On April 13, 1975, a group of Christian militiamen opened fire on a bus full of Palestinian refugees, killing all its passengers and initiating a chain of deadly battles between Christian nationalists and the PLO and its leftist and Muslim allies.
I was six years old when Lebanon’s civil war started. During the “events,” as they were referred to, which preceded even the bus massacre, my mother survived a bullet fragment to her head. It was not long until my parents made the decision to leave Lebanon for a few days in the hope that the situation would soon improve. Little did I know that the fighting would continue for 15 years and that my parents’ choice to leave would determine the rest of my life. I grew up between Cairo, Paris and London, moving back to Lebanon only in 1994, when the country was in the early stages of a long process of recovery and reconstruction.
The Arab Image Foundation (AIF) was founded in 1997, contributing to a broader movement to foster cultural memory and critical analysis in the Middle East by discovering and preserving the photographic heritage of the region. For me, becoming a member of the AIF at the moment of its inception was also part of a personal journey of reconnecting with my origins. Stepping into the past to collect archival images was an instinctive undertaking in the face of precarious post war times. I felt drawn to these images documenting a history that was contested and raw—still in the making.
One day in 2005 a massive truck bomb from a passing motorcade exploded underneath Starco, an iconic building in downtown Beirut where the AIF was located. Although the archive’s office was on the top floor, its windows were shattered to pieces while the then-director, Zeina Arida, and her assistants were working. Rafik Hariri, the former prime minister, had just been assassinated.
Hariri’s assassination and the events that followed reminded me that our efforts to archive aspects of Arab history, including the Lebanese civil war, were not a straightforward task. The material damage to our office revealed the vulnerability of our collection and suggested that the civil war was not really over.

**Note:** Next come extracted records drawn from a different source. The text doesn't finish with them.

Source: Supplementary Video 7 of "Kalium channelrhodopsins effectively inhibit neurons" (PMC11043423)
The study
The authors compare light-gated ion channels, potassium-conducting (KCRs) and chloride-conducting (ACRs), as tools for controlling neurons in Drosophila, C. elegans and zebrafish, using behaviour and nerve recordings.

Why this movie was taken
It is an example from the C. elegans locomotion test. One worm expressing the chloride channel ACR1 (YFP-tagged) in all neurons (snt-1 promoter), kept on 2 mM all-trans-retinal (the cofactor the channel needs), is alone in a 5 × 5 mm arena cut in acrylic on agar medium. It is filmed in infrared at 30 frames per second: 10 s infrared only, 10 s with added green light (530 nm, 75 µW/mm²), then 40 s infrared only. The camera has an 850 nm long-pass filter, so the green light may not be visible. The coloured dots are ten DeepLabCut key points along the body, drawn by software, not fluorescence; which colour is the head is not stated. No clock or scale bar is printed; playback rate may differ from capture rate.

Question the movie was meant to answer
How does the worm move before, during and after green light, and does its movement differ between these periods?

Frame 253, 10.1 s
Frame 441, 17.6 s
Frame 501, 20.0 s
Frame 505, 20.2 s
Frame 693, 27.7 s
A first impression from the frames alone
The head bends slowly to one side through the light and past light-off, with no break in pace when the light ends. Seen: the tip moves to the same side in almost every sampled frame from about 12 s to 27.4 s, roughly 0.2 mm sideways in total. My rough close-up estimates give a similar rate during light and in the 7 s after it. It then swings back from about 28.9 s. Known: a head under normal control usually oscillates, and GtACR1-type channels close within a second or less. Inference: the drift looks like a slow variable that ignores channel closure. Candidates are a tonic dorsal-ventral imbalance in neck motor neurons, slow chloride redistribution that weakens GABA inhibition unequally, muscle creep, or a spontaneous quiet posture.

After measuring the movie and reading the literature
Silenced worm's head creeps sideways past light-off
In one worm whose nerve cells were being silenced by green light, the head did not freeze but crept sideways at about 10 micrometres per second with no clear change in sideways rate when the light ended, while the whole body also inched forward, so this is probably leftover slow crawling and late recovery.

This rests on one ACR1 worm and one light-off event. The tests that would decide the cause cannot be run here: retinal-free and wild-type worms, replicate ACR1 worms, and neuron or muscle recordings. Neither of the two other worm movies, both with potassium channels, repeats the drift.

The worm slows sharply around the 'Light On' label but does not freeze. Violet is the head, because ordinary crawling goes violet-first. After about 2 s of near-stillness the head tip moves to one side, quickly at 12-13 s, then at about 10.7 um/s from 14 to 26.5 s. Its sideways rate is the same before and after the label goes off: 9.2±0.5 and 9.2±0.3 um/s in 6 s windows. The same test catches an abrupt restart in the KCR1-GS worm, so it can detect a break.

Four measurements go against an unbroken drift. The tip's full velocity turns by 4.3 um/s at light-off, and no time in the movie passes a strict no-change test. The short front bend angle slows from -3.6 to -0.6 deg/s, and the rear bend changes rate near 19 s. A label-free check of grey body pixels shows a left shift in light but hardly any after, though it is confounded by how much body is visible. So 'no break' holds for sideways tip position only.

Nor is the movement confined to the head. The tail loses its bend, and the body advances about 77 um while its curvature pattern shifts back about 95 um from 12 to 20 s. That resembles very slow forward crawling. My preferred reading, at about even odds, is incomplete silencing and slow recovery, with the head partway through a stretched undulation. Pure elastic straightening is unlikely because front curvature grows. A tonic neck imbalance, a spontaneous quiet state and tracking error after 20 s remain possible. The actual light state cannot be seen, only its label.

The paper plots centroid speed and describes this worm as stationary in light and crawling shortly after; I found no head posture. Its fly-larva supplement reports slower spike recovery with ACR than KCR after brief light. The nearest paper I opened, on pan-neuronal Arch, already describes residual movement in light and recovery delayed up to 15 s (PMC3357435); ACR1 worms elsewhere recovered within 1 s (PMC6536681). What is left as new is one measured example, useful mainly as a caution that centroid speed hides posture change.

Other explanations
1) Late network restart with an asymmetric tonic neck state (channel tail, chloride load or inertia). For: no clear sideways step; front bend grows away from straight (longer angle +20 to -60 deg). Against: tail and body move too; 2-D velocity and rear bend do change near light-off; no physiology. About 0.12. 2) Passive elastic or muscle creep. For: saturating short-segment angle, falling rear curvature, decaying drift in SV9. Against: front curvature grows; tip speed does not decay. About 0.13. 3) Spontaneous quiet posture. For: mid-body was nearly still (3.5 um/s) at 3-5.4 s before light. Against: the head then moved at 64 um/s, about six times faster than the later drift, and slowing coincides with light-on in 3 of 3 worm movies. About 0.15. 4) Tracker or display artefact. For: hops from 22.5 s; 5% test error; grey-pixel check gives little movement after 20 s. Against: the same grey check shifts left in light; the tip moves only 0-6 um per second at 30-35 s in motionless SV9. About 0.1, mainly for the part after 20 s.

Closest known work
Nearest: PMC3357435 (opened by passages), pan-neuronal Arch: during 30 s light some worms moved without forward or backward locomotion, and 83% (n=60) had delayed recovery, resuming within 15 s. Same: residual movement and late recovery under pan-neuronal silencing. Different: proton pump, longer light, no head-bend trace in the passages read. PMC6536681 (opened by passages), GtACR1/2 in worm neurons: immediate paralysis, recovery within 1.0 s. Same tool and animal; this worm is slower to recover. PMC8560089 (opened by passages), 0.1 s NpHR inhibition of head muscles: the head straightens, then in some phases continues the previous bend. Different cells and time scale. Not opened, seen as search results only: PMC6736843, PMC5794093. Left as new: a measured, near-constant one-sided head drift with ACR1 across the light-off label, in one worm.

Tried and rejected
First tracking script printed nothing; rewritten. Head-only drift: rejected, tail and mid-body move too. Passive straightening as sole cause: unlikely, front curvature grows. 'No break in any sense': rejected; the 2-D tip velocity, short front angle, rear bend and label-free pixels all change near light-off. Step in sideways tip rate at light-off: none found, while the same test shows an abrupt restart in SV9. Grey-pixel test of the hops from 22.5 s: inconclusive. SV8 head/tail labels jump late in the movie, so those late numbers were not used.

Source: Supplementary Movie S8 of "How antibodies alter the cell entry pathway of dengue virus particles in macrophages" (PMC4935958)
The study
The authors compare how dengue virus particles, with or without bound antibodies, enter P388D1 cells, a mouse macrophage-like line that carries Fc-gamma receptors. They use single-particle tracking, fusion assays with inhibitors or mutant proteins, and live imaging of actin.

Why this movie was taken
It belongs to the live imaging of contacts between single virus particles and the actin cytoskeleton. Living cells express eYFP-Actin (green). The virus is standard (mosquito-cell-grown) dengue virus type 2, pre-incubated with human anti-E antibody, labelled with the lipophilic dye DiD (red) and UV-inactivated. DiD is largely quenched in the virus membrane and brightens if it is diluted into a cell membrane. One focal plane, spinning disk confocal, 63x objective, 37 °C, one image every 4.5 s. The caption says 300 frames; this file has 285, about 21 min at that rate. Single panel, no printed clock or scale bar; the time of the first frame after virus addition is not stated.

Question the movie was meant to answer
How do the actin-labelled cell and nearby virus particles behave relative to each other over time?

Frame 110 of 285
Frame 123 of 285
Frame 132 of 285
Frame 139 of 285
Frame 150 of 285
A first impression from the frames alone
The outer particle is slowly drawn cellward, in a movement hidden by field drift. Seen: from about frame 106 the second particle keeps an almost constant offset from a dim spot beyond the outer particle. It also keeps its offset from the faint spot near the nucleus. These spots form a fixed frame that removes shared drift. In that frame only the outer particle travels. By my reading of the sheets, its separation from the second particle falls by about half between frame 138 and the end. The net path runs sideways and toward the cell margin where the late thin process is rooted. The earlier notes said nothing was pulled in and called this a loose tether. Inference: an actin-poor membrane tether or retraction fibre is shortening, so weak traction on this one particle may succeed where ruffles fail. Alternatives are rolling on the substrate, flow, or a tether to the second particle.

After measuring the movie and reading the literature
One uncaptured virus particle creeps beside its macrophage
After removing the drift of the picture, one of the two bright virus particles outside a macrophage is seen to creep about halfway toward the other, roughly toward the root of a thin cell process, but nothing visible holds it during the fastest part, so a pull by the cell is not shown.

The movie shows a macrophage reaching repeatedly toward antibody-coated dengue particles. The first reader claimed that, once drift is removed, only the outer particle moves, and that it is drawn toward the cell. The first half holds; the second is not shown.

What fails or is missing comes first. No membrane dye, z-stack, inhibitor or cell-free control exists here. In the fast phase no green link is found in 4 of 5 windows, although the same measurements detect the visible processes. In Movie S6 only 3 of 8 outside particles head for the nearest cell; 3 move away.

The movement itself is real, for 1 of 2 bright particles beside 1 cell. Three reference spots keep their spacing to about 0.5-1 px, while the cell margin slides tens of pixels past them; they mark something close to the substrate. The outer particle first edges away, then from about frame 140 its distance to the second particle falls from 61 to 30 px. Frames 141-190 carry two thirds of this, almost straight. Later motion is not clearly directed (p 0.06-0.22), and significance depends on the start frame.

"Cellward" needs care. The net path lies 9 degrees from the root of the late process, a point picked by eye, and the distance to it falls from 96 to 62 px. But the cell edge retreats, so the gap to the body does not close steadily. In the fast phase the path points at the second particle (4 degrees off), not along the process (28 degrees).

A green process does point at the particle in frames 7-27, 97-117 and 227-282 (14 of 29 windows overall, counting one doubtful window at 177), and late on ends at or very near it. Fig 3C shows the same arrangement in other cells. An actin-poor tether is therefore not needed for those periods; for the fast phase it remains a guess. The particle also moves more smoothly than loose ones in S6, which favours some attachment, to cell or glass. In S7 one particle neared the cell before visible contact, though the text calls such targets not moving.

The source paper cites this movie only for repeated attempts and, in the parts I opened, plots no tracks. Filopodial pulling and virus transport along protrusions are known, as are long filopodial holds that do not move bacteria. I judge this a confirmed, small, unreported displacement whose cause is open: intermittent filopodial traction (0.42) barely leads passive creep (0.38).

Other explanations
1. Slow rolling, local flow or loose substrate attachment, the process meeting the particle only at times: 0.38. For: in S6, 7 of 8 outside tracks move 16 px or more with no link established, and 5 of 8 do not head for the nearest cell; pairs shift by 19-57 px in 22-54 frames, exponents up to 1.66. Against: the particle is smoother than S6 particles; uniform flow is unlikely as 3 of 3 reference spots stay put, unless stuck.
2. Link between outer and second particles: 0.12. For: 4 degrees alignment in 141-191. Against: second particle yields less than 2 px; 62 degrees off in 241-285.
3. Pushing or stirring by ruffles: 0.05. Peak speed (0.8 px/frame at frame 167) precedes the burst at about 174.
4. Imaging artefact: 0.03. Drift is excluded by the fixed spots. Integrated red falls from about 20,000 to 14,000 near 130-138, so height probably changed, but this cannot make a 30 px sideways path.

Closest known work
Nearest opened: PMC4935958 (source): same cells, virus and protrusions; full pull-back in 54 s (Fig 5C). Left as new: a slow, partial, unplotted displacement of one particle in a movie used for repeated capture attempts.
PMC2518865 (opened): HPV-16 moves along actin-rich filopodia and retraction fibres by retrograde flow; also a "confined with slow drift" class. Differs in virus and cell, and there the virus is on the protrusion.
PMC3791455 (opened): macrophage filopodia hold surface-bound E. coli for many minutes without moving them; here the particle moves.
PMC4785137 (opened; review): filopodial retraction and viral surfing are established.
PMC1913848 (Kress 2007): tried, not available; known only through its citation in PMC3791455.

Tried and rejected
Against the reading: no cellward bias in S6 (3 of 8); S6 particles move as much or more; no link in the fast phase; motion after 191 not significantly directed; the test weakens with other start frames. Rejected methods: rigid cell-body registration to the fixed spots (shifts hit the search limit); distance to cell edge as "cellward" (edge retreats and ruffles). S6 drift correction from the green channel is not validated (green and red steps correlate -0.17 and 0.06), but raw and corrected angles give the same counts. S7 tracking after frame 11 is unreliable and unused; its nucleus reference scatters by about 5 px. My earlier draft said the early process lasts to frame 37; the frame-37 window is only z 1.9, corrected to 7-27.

For many years mounted studio photographs portraying Palestinian resistance fighters greeted visitors at the entrance of the AIF’s office. Palestinians played a significant and too often forgotten role in the early days of the Lebanese civil war. To me, these images of fedayeen were emblematic of the visual culture that often served to frame an ideologically fractured Arab world, giving form to its various political factions, cultural identities and currents of self-determination. These black-and-white prints of fighters, an integral part of my experience of the AIF, were quintessential images of the past. Or so I thought. After Hariri’s assassination I looked at them differently. They reflected the need to think of the war as a series of ongoing conflicts rather than as a closed chapter of a recent past.
Indeed, since the AIF was founded nearly two decades ago, it has been the organization’s policy to build a collection through artists’ research projects so that the images remain singular, never resolving into a fixed identity, temporality or ideological representation. The idiosyncratic collection that has resulted, which is multifaceted enough to contain archetypal images of war and resistance alongside vernacular photography and often humorous portraits, counters the West’s orientalist visions of the region and Arab nationalist clichés alike.
Photographs from the AIF’s collection infuse many of my own photo-collages and installations. In early 2006, as I was researching the iconography and social construction of paradise (and its loss), I selected portraits from the 1996 Qana massacre, in which more than a hundred Lebanese civilians were killed by Israeli shelling. The photos of the victims were cut and pasted by their loved ones onto landscapes of natural beauty, with waterfalls and mountains, and enshrined in golden frames. They seemed to answer my quest perfectly.
Perfumes & Bazaar, the Garden of Allah (2006), a large-scale digital montage in which I included some of the AIF’s Qana images (researched and donated by the journalist Doha Shams), is essentially a portrait of my mother. She poses in front of baroque furniture in an illusionary living room inspired by photos from the 1970s of our lost home in Lebanon. Behind her the walls have disappeared to reveal a “garden of Allah,” a bucolic landscape inhabited by portraits of the martyrs from Qana and other images. During the summer of 2006 the south of Lebanon—including, once again, Qana—was devastated by Israeli attacks that left more than a thousand dead and utterly destroyed the area’s infrastructure.
Over the years the AIF has not only grown and preserved its own collection but has also become a “mother of archives” and adviser to private and institutional collections in the region. As part of that additional role, the AIF has been helping to evaluate the work needed to preserve the collection of Beit Beirut, one of the few remaining landmarks of the civil war, which will soon open as a civic museum and cultural center dedicated to preserving the city’s memory and shifting identity. Until recently the house stood majestically, full of holes, astride the invisible “green line”—the partisan boundary that divided Beirut for so many years. The collection was found underneath the rubble of Photo Mario, a studio that used to be on the ground floor of the building now being renovated. Today the process of excavating images from the completely shrouded negatives can be seen as a metaphor for how the war is always latent, how it continues to shape the present.